Eine solche Demütigung hat das stolze Juventus zuletzt vor über 50 Jahren erlebt. Der 36-malige Meister ging am Sonntagabend mit 0:4 gegen Atalanta Bergamo unter. Das letzte Mal verlor Juve am 22. Oktober 1967 (!) vor heimischer Kulisse mit vier Toren Unterschied.
Gibt es bei Juve kein Zurück mehr?
Entsprechend fielen die Reaktionen im Anschluss aus. Zahlreiche Zuschauer verließen das Stadion bereits Mitte der zweiten Halbzeit, als Ademola Lookmann das vierte Tor für die Gäste erzielt hatte (77.). Diejenigen, die geblieben waren, bedachten die Juve-Stars mit einem gellenden Pfeifkonzert und die Verantwortlichen mit bitterbösen Sprechchören.
Juve-Debakel: „Ein Ergebnis, das das Umfeld erschüttert“
Die italienische Sportzeitung Gazzetta dello Sport schrieb angesichts der Geschehnisse von einer „Blamage“ und einer Niederlage, die schwerwiegende Folgen haben könnte: „Es könnte der Punkt gewesen sein, an dem es kein Zurück mehr gibt in der Beziehung zwischen den Bianconeri und ihrem Publikum.

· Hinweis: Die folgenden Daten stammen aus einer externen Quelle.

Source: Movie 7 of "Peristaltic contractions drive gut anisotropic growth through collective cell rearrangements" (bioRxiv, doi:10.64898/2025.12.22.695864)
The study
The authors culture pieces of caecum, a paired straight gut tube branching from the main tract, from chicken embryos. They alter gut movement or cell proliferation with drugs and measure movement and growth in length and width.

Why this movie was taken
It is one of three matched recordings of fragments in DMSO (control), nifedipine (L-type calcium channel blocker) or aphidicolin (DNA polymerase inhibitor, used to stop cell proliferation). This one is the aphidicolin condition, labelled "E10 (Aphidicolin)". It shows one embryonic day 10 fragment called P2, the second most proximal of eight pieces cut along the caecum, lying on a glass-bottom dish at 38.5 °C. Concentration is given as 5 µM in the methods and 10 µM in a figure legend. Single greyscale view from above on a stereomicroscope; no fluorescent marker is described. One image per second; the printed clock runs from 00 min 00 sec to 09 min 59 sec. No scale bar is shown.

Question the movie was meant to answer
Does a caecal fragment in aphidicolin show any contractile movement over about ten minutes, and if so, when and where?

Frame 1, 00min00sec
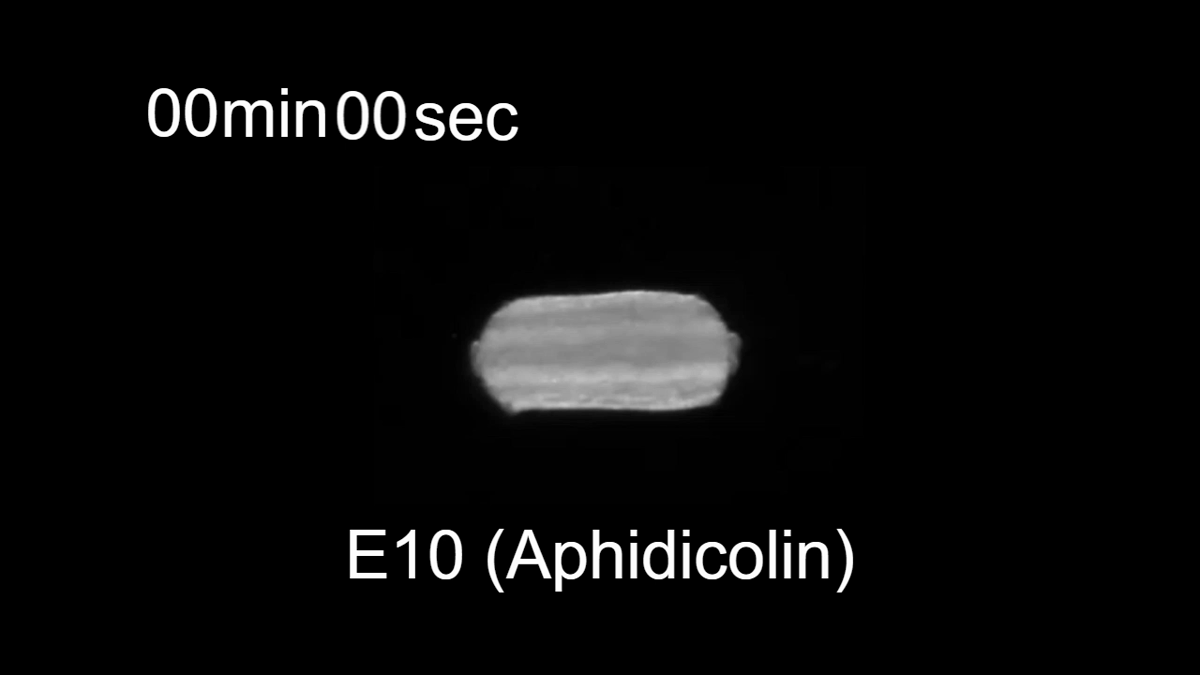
This is a short piece of embryonic caecum: an inner epithelium around a lumen, wrapped in mesenchyme in which smooth muscle is differentiating. In chick gut of about this age, other work shows that circular muscle already contracts spontaneously. The activity is myogenic: calcium enters through L-type channels, spreads between coupled muscle cells and drives a travelling ring of constriction, with little need for enteric neurons. Aphidicolin blocks replicative DNA polymerases and so stalls cells in S phase, but it has no direct reason to silence calcium channels or actomyosin. The recording therefore tests whether muscle keeps contracting while proliferation is inhibited, which matters if movement and cell division are to be separated as drivers of growth.

At the start the fragment shows no obvious ring of constriction: its flanks run nearly parallel, with only a gentle undulation along one side. The lengthwise bands, made by light scattered from unlabelled tissue, probably reflect the layered wall and the lumen. The cut ends have rounded over, and small lobes bulge from the middle of each, probably inner epithelium or mesenchyme squeezed out as the outer wall drew in. The muscle could be between contractions or inactive; a single frame cannot separate these, nor reveal its resting tone.

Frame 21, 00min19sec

Ein Ergebnis, das in die negative Geschichte eingeht und das Umfeld der Bianconeri erschüttert.“
Bezeichnend: Nach Abpfiff versuchte Mittelfeldspieler Manuel Locatelli seine Mannschaftskollegen vor die bereits halbleere Curva Sud, Heimat der eingefleischten Juve-Anhänger, zu beordern, was er nach einem kurzen Gespräch hinter der Mittellinie mit Keeper Michele Di Gregorio aber wieder aufgab.
„Das ist ein Spiel, das wehtut. Wir müssen als Gruppe arbeiten, an die tägliche Arbeit denken und uns auf das nächste Spiel konzentrieren, um unser Ziel zu erreichen“, gab Locatelli später zu Protokoll: „Wir sind eine junge und unerfahrene Mannschaft, wir müssen uns mit der Demut, die wir haben, darauf konzentrieren, uns zu verbessern.“
Umbruch bei Juve hat Folgen
In eine ähnliche Kerbe schlug auch Juve-Coach Thiago Motta, der ebenfalls auf die Unerfahrenheit seiner Mannschaft verwies.
„Wir sind die jüngste Mannschaft der Liga, wir wollen uns weiterentwickeln und haben nach dem ersten Tor mental gelitten“, erklärte der 42-Jährige.
In der Tat schickt Juve nach Abstiegskandidat Parma regelmäßig die jüngste Startelf der Serie A ins Rennen. Nach 22 Abgängen im Sommer 2024 befindet sich der Umbruch in vollem Gange.
Dennoch gelang es Motta, seine Mannschaft nach einem eher schwachen Saisonstart zu stabilisieren. Von den zwischenzeitlich 16 Punkten Rückstand auf Platz eins waren vor der Partie gegen Atalanta nur noch sechs Zähler übrig. Seit dem 21. Spieltag hatte die Alte Dame nicht mehr verloren.
Fans verlieren die Geduld
Doch das Aus im Pokal gegen Außenseiter Empoli Ende Februar, das Scheitern in den Playoffs der Champions League gegen Eindhoven wenige Tage zuvor und nun die höchste Heimpleite seit 58 Jahren, die auch die letzten Träume von der Meisterschaft zerplatzen ließ, hat die Geduld der Anhänger überstrapaziert.
„Juve befindet sich auf einer Achterbahnfahrt. Sobald es ein wenig aufwärts geht, fällt es sofort wieder in seine eigene kleine Hölle zurück“, analysierte die Zeitung Corriere della Sera: „Das Stadion ist ein einziger Tumult aus Pfiffen, Gesängen und Beleidigungen.“ Die Gäste würden „über die Trümmer von Juventus spazieren“.